Required action — Apart from the pictures, every line below needs to be reproduced verbatim.

===== Information given

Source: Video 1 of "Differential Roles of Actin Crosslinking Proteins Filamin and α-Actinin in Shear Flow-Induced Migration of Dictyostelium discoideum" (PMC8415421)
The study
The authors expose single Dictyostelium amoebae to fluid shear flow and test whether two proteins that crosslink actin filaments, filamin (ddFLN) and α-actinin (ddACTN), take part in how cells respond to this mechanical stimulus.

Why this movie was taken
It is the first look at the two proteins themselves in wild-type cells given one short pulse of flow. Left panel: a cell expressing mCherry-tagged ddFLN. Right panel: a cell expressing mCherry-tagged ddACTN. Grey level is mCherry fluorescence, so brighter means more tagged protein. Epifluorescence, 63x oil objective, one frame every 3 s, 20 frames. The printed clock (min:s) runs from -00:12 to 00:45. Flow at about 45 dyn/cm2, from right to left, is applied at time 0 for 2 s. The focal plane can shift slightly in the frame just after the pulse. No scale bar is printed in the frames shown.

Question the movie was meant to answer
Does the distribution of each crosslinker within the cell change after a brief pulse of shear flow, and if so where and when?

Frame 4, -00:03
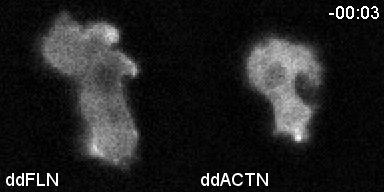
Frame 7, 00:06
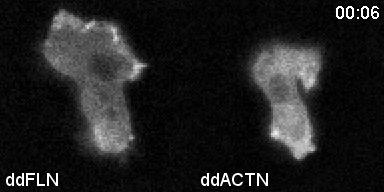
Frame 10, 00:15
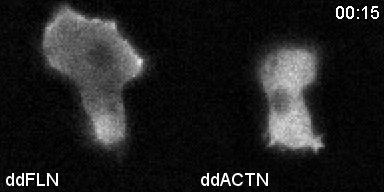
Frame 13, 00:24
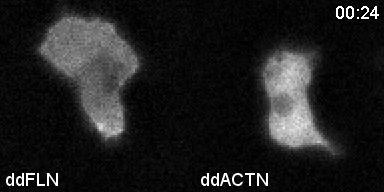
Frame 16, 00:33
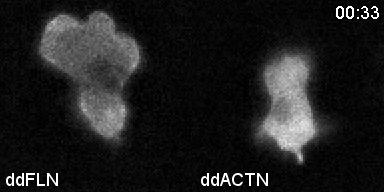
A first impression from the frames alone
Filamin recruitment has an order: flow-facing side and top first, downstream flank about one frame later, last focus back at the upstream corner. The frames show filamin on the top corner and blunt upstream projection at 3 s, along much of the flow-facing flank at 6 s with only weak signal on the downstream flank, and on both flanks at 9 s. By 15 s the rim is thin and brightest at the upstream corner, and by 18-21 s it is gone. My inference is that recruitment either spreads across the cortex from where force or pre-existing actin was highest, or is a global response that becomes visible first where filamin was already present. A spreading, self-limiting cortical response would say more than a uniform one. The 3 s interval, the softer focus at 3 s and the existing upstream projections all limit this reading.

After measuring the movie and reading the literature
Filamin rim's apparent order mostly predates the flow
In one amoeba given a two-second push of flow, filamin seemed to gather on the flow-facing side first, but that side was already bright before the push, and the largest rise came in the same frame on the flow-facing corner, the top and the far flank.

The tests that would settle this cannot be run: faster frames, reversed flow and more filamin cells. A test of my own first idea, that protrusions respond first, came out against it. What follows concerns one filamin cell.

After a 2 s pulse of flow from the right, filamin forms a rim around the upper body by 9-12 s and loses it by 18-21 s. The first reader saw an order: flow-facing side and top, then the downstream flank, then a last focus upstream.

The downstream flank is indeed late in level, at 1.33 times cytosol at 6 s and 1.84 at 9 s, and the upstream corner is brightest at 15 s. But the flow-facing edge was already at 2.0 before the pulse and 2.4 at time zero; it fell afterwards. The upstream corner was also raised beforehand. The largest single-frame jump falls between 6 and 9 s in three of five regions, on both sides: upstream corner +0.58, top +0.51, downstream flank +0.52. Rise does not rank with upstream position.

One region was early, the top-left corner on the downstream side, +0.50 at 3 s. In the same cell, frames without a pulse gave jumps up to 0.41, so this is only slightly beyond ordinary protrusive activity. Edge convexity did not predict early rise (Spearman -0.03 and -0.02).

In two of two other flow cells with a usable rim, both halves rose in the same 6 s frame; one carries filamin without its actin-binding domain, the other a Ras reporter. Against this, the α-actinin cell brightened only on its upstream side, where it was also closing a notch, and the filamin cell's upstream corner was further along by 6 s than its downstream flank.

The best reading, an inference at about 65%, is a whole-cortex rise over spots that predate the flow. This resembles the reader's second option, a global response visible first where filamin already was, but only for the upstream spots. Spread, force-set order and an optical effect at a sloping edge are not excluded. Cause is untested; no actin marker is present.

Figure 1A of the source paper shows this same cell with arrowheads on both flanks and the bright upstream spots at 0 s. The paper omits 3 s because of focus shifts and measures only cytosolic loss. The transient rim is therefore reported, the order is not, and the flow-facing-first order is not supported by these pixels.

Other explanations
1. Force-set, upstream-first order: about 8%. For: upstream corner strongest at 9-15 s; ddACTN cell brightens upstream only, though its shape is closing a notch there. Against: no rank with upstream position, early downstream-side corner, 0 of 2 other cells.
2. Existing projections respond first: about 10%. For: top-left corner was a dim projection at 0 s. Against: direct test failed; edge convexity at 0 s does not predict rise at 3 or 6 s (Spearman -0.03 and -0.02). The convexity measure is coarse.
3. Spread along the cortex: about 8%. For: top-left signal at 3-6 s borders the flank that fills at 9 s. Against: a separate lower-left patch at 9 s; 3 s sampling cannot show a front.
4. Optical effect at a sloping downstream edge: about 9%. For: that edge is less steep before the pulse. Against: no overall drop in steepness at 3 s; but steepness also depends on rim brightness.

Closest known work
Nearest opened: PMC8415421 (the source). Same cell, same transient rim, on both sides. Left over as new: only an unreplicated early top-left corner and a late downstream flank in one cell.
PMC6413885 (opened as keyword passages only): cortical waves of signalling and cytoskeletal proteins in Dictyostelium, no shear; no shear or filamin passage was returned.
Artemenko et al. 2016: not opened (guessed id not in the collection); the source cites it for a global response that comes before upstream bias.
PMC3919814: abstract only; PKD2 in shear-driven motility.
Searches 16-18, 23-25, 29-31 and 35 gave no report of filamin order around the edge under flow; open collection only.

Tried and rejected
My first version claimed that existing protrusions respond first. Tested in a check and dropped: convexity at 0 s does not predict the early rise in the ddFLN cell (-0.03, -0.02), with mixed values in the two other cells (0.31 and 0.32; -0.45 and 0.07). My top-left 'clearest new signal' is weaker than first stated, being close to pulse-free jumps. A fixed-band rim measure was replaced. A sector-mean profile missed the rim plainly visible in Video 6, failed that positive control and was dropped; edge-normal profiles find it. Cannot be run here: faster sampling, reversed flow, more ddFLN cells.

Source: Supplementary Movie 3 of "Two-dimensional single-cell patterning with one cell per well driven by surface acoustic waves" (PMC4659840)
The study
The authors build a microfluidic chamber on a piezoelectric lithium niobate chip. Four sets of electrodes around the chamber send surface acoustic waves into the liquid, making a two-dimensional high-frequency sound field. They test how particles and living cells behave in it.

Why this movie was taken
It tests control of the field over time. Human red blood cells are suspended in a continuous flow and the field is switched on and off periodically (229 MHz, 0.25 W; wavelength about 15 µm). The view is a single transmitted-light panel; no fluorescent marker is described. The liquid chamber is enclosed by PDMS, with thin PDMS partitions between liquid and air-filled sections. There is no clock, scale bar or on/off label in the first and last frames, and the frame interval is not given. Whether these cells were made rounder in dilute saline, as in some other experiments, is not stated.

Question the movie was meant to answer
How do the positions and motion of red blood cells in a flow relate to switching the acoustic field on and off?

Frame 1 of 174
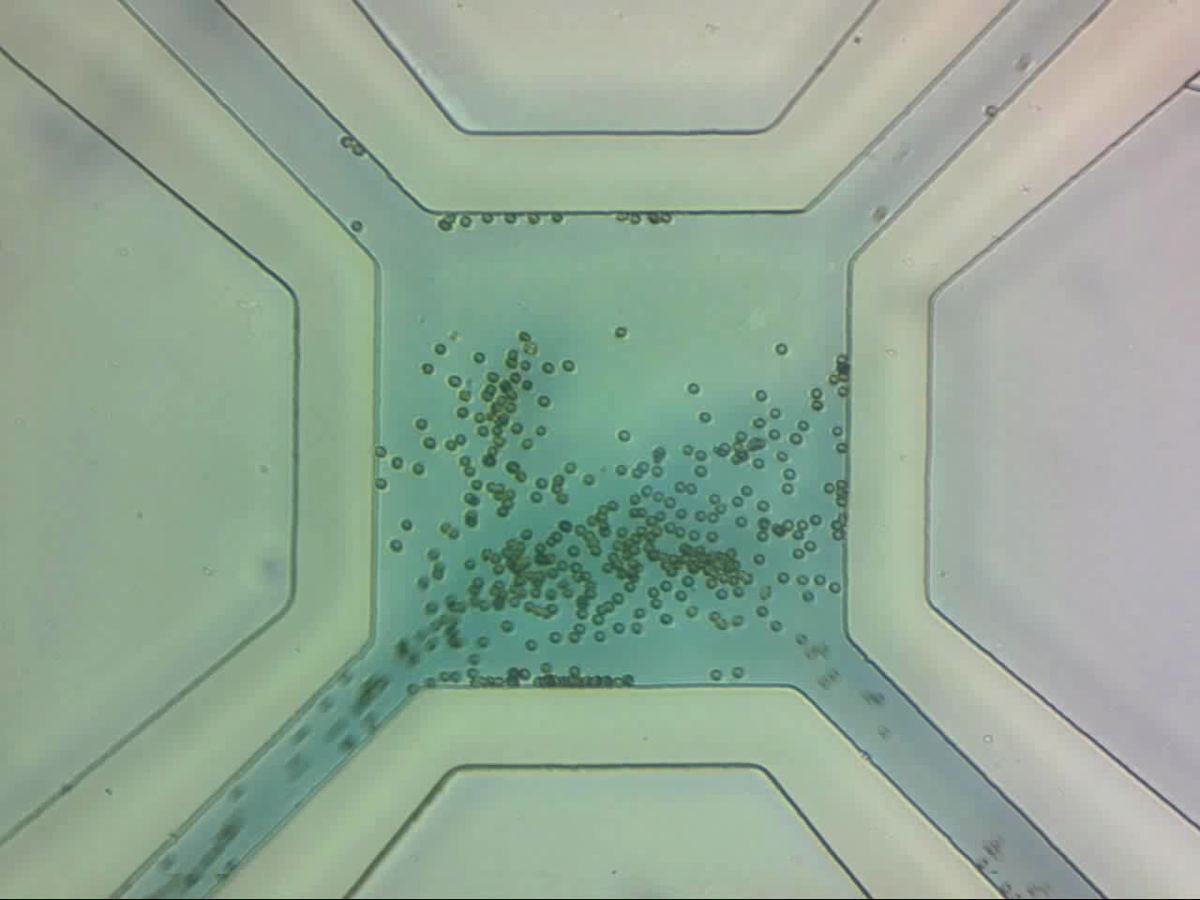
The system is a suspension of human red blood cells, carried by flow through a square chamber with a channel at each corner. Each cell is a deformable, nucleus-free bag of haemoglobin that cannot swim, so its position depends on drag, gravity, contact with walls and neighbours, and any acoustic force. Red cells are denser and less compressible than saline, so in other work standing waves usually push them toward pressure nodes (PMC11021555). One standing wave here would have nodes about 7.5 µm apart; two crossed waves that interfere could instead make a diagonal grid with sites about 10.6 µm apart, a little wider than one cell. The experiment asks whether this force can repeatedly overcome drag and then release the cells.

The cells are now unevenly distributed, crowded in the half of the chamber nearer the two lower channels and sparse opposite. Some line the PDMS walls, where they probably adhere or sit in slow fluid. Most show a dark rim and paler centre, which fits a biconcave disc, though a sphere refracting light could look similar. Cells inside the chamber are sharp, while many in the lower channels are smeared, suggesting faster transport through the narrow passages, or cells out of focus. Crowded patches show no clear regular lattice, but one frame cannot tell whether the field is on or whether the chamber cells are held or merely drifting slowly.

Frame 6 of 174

==========

Response to the exercise —
Source: Video 1 of "Differential Roles of Actin Crosslinking Proteins Filamin and α-Actinin in Shear Flow-Induced Migration of Dictyostelium discoideum" (PMC8415421)
The study
The authors expose single Dictyostelium amoebae to fluid shear flow and test whether two proteins that crosslink actin filaments, filamin (ddFLN) and α-actinin (ddACTN), take part in how cells respond to this mechanical stimulus.

Why this movie was taken
It is the first look at the two proteins themselves in wild-type cells given one short pulse of flow. Left panel: a cell expressing mCherry-tagged ddFLN. Right panel: a cell expressing mCherry-tagged ddACTN. Grey level is mCherry fluorescence, so brighter means more tagged protein. Epifluorescence, 63x oil objective, one frame every 3 s, 20 frames. The printed clock (min:s) runs from -00:12 to 00:45. Flow at about 45 dyn/cm2, from right to left, is applied at time 0 for 2 s. The focal plane can shift slightly in the frame just after the pulse. No scale bar is printed in the frames shown.

Question the movie was meant to answer
Does the distribution of each crosslinker within the cell change after a brief pulse of shear flow, and if so where and when?

Frame 4, -00:03
Frame 7, 00:06
Frame 10, 00:15
Frame 13, 00:24
Frame 16, 00:33
A first impression from the frames alone
Filamin recruitment has an order: flow-facing side and top first, downstream flank about one frame later, last focus back at the upstream corner. The frames show filamin on the top corner and blunt upstream projection at 3 s, along much of the flow-facing flank at 6 s with only weak signal on the downstream flank, and on both flanks at 9 s. By 15 s the rim is thin and brightest at the upstream corner, and by 18-21 s it is gone. My inference is that recruitment either spreads across the cortex from where force or pre-existing actin was highest, or is a global response that becomes visible first where filamin was already present. A spreading, self-limiting cortical response would say more than a uniform one. The 3 s interval, the softer focus at 3 s and the existing upstream projections all limit this reading.

After measuring the movie and reading the literature
Filamin rim's apparent order mostly predates the flow
In one amoeba given a two-second push of flow, filamin seemed to gather on the flow-facing side first, but that side was already bright before the push, and the largest rise came in the same frame on the flow-facing corner, the top and the far flank.

The tests that would settle this cannot be run: faster frames, reversed flow and more filamin cells. A test of my own first idea, that protrusions respond first, came out against it. What follows concerns one filamin cell.

After a 2 s pulse of flow from the right, filamin forms a rim around the upper body by 9-12 s and loses it by 18-21 s. The first reader saw an order: flow-facing side and top, then the downstream flank, then a last focus upstream.

The downstream flank is indeed late in level, at 1.33 times cytosol at 6 s and 1.84 at 9 s, and the upstream corner is brightest at 15 s. But the flow-facing edge was already at 2.0 before the pulse and 2.4 at time zero; it fell afterwards. The upstream corner was also raised beforehand. The largest single-frame jump falls between 6 and 9 s in three of five regions, on both sides: upstream corner +0.58, top +0.51, downstream flank +0.52. Rise does not rank with upstream position.

One region was early, the top-left corner on the downstream side, +0.50 at 3 s. In the same cell, frames without a pulse gave jumps up to 0.41, so this is only slightly beyond ordinary protrusive activity. Edge convexity did not predict early rise (Spearman -0.03 and -0.02).

In two of two other flow cells with a usable rim, both halves rose in the same 6 s frame; one carries filamin without its actin-binding domain, the other a Ras reporter. Against this, the α-actinin cell brightened only on its upstream side, where it was also closing a notch, and the filamin cell's upstream corner was further along by 6 s than its downstream flank.

The best reading, an inference at about 65%, is a whole-cortex rise over spots that predate the flow. This resembles the reader's second option, a global response visible first where filamin already was, but only for the upstream spots. Spread, force-set order and an optical effect at a sloping edge are not excluded. Cause is untested; no actin marker is present.

Figure 1A of the source paper shows this same cell with arrowheads on both flanks and the bright upstream spots at 0 s. The paper omits 3 s because of focus shifts and measures only cytosolic loss. The transient rim is therefore reported, the order is not, and the flow-facing-first order is not supported by these pixels.

Other explanations
1. Force-set, upstream-first order: about 8%. For: upstream corner strongest at 9-15 s; ddACTN cell brightens upstream only, though its shape is closing a notch there. Against: no rank with upstream position, early downstream-side corner, 0 of 2 other cells.
2. Existing projections respond first: about 10%. For: top-left corner was a dim projection at 0 s. Against: direct test failed; edge convexity at 0 s does not predict rise at 3 or 6 s (Spearman -0.03 and -0.02). The convexity measure is coarse.
3. Spread along the cortex: about 8%. For: top-left signal at 3-6 s borders the flank that fills at 9 s. Against: a separate lower-left patch at 9 s; 3 s sampling cannot show a front.
4. Optical effect at a sloping downstream edge: about 9%. For: that edge is less steep before the pulse. Against: no overall drop in steepness at 3 s; but steepness also depends on rim brightness.

Closest known work
Nearest opened: PMC8415421 (the source). Same cell, same transient rim, on both sides. Left over as new: only an unreplicated early top-left corner and a late downstream flank in one cell.
PMC6413885 (opened as keyword passages only): cortical waves of signalling and cytoskeletal proteins in Dictyostelium, no shear; no shear or filamin passage was returned.
Artemenko et al. 2016: not opened (guessed id not in the collection); the source cites it for a global response that comes before upstream bias.
PMC3919814: abstract only; PKD2 in shear-driven motility.
Searches 16-18, 23-25, 29-31 and 35 gave no report of filamin order around the edge under flow; open collection only.

Tried and rejected
My first version claimed that existing protrusions respond first. Tested in a check and dropped: convexity at 0 s does not predict the early rise in the ddFLN cell (-0.03, -0.02), with mixed values in the two other cells (0.31 and 0.32; -0.45 and 0.07). My top-left 'clearest new signal' is weaker than first stated, being close to pulse-free jumps. A fixed-band rim measure was replaced. A sector-mean profile missed the rim plainly visible in Video 6, failed that positive control and was dropped; edge-normal profiles find it. Cannot be run here: faster sampling, reversed flow, more ddFLN cells.

Source: Supplementary Movie 3 of "Two-dimensional single-cell patterning with one cell per well driven by surface acoustic waves" (PMC4659840)
The study
The authors build a microfluidic chamber on a piezoelectric lithium niobate chip. Four sets of electrodes around the chamber send surface acoustic waves into the liquid, making a two-dimensional high-frequency sound field. They test how particles and living cells behave in it.

Why this movie was taken
It tests control of the field over time. Human red blood cells are suspended in a continuous flow and the field is switched on and off periodically (229 MHz, 0.25 W; wavelength about 15 µm). The view is a single transmitted-light panel; no fluorescent marker is described. The liquid chamber is enclosed by PDMS, with thin PDMS partitions between liquid and air-filled sections. There is no clock, scale bar or on/off label in the first and last frames, and the frame interval is not given. Whether these cells were made rounder in dilute saline, as in some other experiments, is not stated.

Question the movie was meant to answer
How do the positions and motion of red blood cells in a flow relate to switching the acoustic field on and off?

Frame 1 of 174
The system is a suspension of human red blood cells, carried by flow through a square chamber with a channel at each corner. Each cell is a deformable, nucleus-free bag of haemoglobin that cannot swim, so its position depends on drag, gravity, contact with walls and neighbours, and any acoustic force. Red cells are denser and less compressible than saline, so in other work standing waves usually push them toward pressure nodes (PMC11021555). One standing wave here would have nodes about 7.5 µm apart; two crossed waves that interfere could instead make a diagonal grid with sites about 10.6 µm apart, a little wider than one cell. The experiment asks whether this force can repeatedly overcome drag and then release the cells.

The cells are now unevenly distributed, crowded in the half of the chamber nearer the two lower channels and sparse opposite. Some line the PDMS walls, where they probably adhere or sit in slow fluid. Most show a dark rim and paler centre, which fits a biconcave disc, though a sphere refracting light could look similar. Cells inside the chamber are sharp, while many in the lower channels are smeared, suggesting faster transport through the narrow passages, or cells out of focus. Crowded patches show no clear regular lattice, but one frame cannot tell whether the field is on or whether the chamber cells are held or merely drifting slowly.

Frame 6 of 174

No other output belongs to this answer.